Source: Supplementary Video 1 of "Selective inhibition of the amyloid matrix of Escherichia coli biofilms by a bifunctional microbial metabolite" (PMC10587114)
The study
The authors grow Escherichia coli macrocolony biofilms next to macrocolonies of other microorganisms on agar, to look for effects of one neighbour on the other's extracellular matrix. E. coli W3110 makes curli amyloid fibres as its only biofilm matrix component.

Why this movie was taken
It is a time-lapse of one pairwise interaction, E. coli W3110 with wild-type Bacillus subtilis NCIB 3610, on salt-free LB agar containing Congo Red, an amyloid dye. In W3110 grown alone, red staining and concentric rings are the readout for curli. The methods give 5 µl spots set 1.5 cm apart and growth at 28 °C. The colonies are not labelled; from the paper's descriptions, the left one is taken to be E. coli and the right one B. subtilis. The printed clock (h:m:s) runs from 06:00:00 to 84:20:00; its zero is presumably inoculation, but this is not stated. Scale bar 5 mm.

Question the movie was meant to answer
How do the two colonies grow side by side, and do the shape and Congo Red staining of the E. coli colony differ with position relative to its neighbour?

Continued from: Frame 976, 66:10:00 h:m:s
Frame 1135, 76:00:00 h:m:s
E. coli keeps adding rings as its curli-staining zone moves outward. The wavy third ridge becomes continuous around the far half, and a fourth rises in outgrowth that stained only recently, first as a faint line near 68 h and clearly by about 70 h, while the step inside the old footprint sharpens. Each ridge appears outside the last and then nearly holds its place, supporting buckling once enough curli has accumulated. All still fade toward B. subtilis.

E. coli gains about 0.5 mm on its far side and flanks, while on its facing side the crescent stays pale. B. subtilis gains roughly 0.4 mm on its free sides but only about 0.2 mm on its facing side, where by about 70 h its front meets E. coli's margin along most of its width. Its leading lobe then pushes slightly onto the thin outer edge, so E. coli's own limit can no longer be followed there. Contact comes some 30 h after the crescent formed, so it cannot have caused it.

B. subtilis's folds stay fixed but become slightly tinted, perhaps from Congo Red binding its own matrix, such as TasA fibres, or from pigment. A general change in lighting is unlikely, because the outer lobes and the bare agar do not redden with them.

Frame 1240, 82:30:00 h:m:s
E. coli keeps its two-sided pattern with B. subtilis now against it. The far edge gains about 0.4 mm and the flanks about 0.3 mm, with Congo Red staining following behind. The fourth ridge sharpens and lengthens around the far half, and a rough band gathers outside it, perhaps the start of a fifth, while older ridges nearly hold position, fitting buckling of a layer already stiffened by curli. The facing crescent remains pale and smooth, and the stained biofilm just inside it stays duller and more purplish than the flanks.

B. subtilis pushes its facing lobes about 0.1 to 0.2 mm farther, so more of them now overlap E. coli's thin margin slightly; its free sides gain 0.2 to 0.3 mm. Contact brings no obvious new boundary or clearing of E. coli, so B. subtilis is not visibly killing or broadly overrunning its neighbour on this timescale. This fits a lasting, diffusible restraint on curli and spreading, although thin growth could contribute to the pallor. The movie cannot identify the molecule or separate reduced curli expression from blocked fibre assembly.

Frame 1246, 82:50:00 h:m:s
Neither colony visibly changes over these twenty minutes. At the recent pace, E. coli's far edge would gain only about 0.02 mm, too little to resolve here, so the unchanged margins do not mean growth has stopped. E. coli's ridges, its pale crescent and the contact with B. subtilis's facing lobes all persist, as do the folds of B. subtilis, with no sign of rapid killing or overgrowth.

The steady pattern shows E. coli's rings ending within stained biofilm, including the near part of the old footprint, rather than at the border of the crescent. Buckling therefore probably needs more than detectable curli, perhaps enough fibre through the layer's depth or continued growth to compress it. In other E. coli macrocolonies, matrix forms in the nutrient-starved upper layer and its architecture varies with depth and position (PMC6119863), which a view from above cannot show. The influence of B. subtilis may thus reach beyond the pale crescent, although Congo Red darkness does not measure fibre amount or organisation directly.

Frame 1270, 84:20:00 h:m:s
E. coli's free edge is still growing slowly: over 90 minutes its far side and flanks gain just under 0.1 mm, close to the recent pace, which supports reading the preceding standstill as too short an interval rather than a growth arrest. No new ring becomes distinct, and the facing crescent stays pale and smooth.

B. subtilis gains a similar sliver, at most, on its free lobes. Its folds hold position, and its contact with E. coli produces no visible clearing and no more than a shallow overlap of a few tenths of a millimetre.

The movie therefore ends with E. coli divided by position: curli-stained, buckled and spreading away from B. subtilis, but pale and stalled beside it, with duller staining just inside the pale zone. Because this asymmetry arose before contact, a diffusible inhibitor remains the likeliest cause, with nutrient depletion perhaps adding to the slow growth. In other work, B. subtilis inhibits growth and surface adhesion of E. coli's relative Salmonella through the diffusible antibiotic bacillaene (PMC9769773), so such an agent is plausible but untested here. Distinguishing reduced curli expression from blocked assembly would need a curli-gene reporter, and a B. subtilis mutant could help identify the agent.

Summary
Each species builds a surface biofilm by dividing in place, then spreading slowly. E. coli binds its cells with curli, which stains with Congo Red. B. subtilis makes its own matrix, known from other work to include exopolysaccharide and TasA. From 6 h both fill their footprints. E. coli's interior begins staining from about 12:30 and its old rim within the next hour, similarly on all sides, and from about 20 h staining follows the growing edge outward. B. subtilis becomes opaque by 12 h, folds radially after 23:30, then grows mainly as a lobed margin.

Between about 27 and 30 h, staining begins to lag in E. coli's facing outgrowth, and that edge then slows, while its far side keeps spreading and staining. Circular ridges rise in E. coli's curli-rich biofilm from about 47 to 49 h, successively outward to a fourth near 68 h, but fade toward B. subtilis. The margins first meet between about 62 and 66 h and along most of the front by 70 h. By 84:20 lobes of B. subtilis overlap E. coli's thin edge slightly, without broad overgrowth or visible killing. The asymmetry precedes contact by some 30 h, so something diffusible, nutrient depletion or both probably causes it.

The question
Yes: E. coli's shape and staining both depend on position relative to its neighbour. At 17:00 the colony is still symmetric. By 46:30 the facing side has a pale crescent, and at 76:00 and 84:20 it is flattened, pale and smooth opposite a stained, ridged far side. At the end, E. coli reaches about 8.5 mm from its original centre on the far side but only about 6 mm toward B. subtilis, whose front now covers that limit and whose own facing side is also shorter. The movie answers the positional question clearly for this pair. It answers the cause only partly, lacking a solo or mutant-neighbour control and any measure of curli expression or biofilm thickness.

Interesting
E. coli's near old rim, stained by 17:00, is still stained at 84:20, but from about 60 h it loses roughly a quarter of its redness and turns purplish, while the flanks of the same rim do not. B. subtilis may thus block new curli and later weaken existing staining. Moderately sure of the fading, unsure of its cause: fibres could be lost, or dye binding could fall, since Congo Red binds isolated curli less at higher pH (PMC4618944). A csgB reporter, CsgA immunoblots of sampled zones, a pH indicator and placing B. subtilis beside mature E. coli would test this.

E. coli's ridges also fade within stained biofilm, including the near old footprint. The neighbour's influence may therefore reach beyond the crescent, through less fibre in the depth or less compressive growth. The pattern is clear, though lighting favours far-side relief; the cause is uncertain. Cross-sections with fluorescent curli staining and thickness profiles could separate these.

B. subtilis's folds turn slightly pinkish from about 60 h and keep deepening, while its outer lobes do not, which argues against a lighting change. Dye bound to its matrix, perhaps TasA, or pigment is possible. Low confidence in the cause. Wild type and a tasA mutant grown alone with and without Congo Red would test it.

◆ ◆ ◆

The task: Each record above must be restated in full, word for word.

Solution:
Source: Supplementary Video 1 of "Selective inhibition of the amyloid matrix of Escherichia coli biofilms by a bifunctional microbial metabolite" (PMC10587114)
The study
The authors grow Escherichia coli macrocolony biofilms next to macrocolonies of other microorganisms on agar, to look for effects of one neighbour on the other's extracellular matrix. E. coli W3110 makes curli amyloid fibres as its only biofilm matrix component.

Why this movie was taken
It is a time-lapse of one pairwise interaction, E. coli W3110 with wild-type Bacillus subtilis NCIB 3610, on salt-free LB agar containing Congo Red, an amyloid dye. In W3110 grown alone, red staining and concentric rings are the readout for curli. The methods give 5 µl spots set 1.5 cm apart and growth at 28 °C. The colonies are not labelled; from the paper's descriptions, the left one is taken to be E. coli and the right one B. subtilis. The printed clock (h:m:s) runs from 06:00:00 to 84:20:00; its zero is presumably inoculation, but this is not stated. Scale bar 5 mm.

Question the movie was meant to answer
How do the two colonies grow side by side, and do the shape and Congo Red staining of the E. coli colony differ with position relative to its neighbour?

Continued from: Frame 976, 66:10:00 h:m:s
Frame 1135, 76:00:00 h:m:s
E. coli keeps adding rings as its curli-staining zone moves outward. The wavy third ridge becomes continuous around the far half, and a fourth rises in outgrowth that stained only recently, first as a faint line near 68 h and clearly by about 70 h, while the step inside the old footprint sharpens. Each ridge appears outside the last and then nearly holds its place, supporting buckling once enough curli has accumulated. All still fade toward B. subtilis.

E. coli gains about 0.5 mm on its far side and flanks, while on its facing side the crescent stays pale. B. subtilis gains roughly 0.4 mm on its free sides but only about 0.2 mm on its facing side, where by about 70 h its front meets E. coli's margin along most of its width. Its leading lobe then pushes slightly onto the thin outer edge, so E. coli's own limit can no longer be followed there. Contact comes some 30 h after the crescent formed, so it cannot have caused it.

B. subtilis's folds stay fixed but become slightly tinted, perhaps from Congo Red binding its own matrix, such as TasA fibres, or from pigment. A general change in lighting is unlikely, because the outer lobes and the bare agar do not redden with them.

Frame 1240, 82:30:00 h:m:s
E. coli keeps its two-sided pattern with B. subtilis now against it. The far edge gains about 0.4 mm and the flanks about 0.3 mm, with Congo Red staining following behind. The fourth ridge sharpens and lengthens around the far half, and a rough band gathers outside it, perhaps the start of a fifth, while older ridges nearly hold position, fitting buckling of a layer already stiffened by curli. The facing crescent remains pale and smooth, and the stained biofilm just inside it stays duller and more purplish than the flanks.

B. subtilis pushes its facing lobes about 0.1 to 0.2 mm farther, so more of them now overlap E. coli's thin margin slightly; its free sides gain 0.2 to 0.3 mm. Contact brings no obvious new boundary or clearing of E. coli, so B. subtilis is not visibly killing or broadly overrunning its neighbour on this timescale. This fits a lasting, diffusible restraint on curli and spreading, although thin growth could contribute to the pallor. The movie cannot identify the molecule or separate reduced curli expression from blocked fibre assembly.

Frame 1246, 82:50:00 h:m:s
Neither colony visibly changes over these twenty minutes. At the recent pace, E. coli's far edge would gain only about 0.02 mm, too little to resolve here, so the unchanged margins do not mean growth has stopped. E. coli's ridges, its pale crescent and the contact with B. subtilis's facing lobes all persist, as do the folds of B. subtilis, with no sign of rapid killing or overgrowth.

The steady pattern shows E. coli's rings ending within stained biofilm, including the near part of the old footprint, rather than at the border of the crescent. Buckling therefore probably needs more than detectable curli, perhaps enough fibre through the layer's depth or continued growth to compress it. In other E. coli macrocolonies, matrix forms in the nutrient-starved upper layer and its architecture varies with depth and position (PMC6119863), which a view from above cannot show. The influence of B. subtilis may thus reach beyond the pale crescent, although Congo Red darkness does not measure fibre amount or organisation directly.

Frame 1270, 84:20:00 h:m:s
E. coli's free edge is still growing slowly: over 90 minutes its far side and flanks gain just under 0.1 mm, close to the recent pace, which supports reading the preceding standstill as too short an interval rather than a growth arrest. No new ring becomes distinct, and the facing crescent stays pale and smooth.

B. subtilis gains a similar sliver, at most, on its free lobes. Its folds hold position, and its contact with E. coli produces no visible clearing and no more than a shallow overlap of a few tenths of a millimetre.

The movie therefore ends with E. coli divided by position: curli-stained, buckled and spreading away from B. subtilis, but pale and stalled beside it, with duller staining just inside the pale zone. Because this asymmetry arose before contact, a diffusible inhibitor remains the likeliest cause, with nutrient depletion perhaps adding to the slow growth. In other work, B. subtilis inhibits growth and surface adhesion of E. coli's relative Salmonella through the diffusible antibiotic bacillaene (PMC9769773), so such an agent is plausible but untested here. Distinguishing reduced curli expression from blocked assembly would need a curli-gene reporter, and a B. subtilis mutant could help identify the agent.

Summary
Each species builds a surface biofilm by dividing in place, then spreading slowly. E. coli binds its cells with curli, which stains with Congo Red. B. subtilis makes its own matrix, known from other work to include exopolysaccharide and TasA. From 6 h both fill their footprints. E. coli's interior begins staining from about 12:30 and its old rim within the next hour, similarly on all sides, and from about 20 h staining follows the growing edge outward. B. subtilis becomes opaque by 12 h, folds radially after 23:30, then grows mainly as a lobed margin.

Between about 27 and 30 h, staining begins to lag in E. coli's facing outgrowth, and that edge then slows, while its far side keeps spreading and staining. Circular ridges rise in E. coli's curli-rich biofilm from about 47 to 49 h, successively outward to a fourth near 68 h, but fade toward B. subtilis. The margins first meet between about 62 and 66 h and along most of the front by 70 h. By 84:20 lobes of B. subtilis overlap E. coli's thin edge slightly, without broad overgrowth or visible killing. The asymmetry precedes contact by some 30 h, so something diffusible, nutrient depletion or both probably causes it.

The question
Yes: E. coli's shape and staining both depend on position relative to its neighbour. At 17:00 the colony is still symmetric. By 46:30 the facing side has a pale crescent, and at 76:00 and 84:20 it is flattened, pale and smooth opposite a stained, ridged far side. At the end, E. coli reaches about 8.5 mm from its original centre on the far side but only about 6 mm toward B. subtilis, whose front now covers that limit and whose own facing side is also shorter. The movie answers the positional question clearly for this pair. It answers the cause only partly, lacking a solo or mutant-neighbour control and any measure of curli expression or biofilm thickness.

Interesting
E. coli's near old rim, stained by 17:00, is still stained at 84:20, but from about 60 h it loses roughly a quarter of its redness and turns purplish, while the flanks of the same rim do not. B. subtilis may thus block new curli and later weaken existing staining. Moderately sure of the fading, unsure of its cause: fibres could be lost, or dye binding could fall, since Congo Red binds isolated curli less at higher pH (PMC4618944). A csgB reporter, CsgA immunoblots of sampled zones, a pH indicator and placing B. subtilis beside mature E. coli would test this.

E. coli's ridges also fade within stained biofilm, including the near old footprint. The neighbour's influence may therefore reach beyond the crescent, through less fibre in the depth or less compressive growth. The pattern is clear, though lighting favours far-side relief; the cause is uncertain. Cross-sections with fluorescent curli staining and thickness profiles could separate these.

B. subtilis's folds turn slightly pinkish from about 60 h and keep deepening, while its outer lobes do not, which argues against a lighting change. Dye bound to its matrix, perhaps TasA, or pigment is possible. Low confidence in the cause. Wild type and a tasA mutant grown alone with and without Congo Red would test it.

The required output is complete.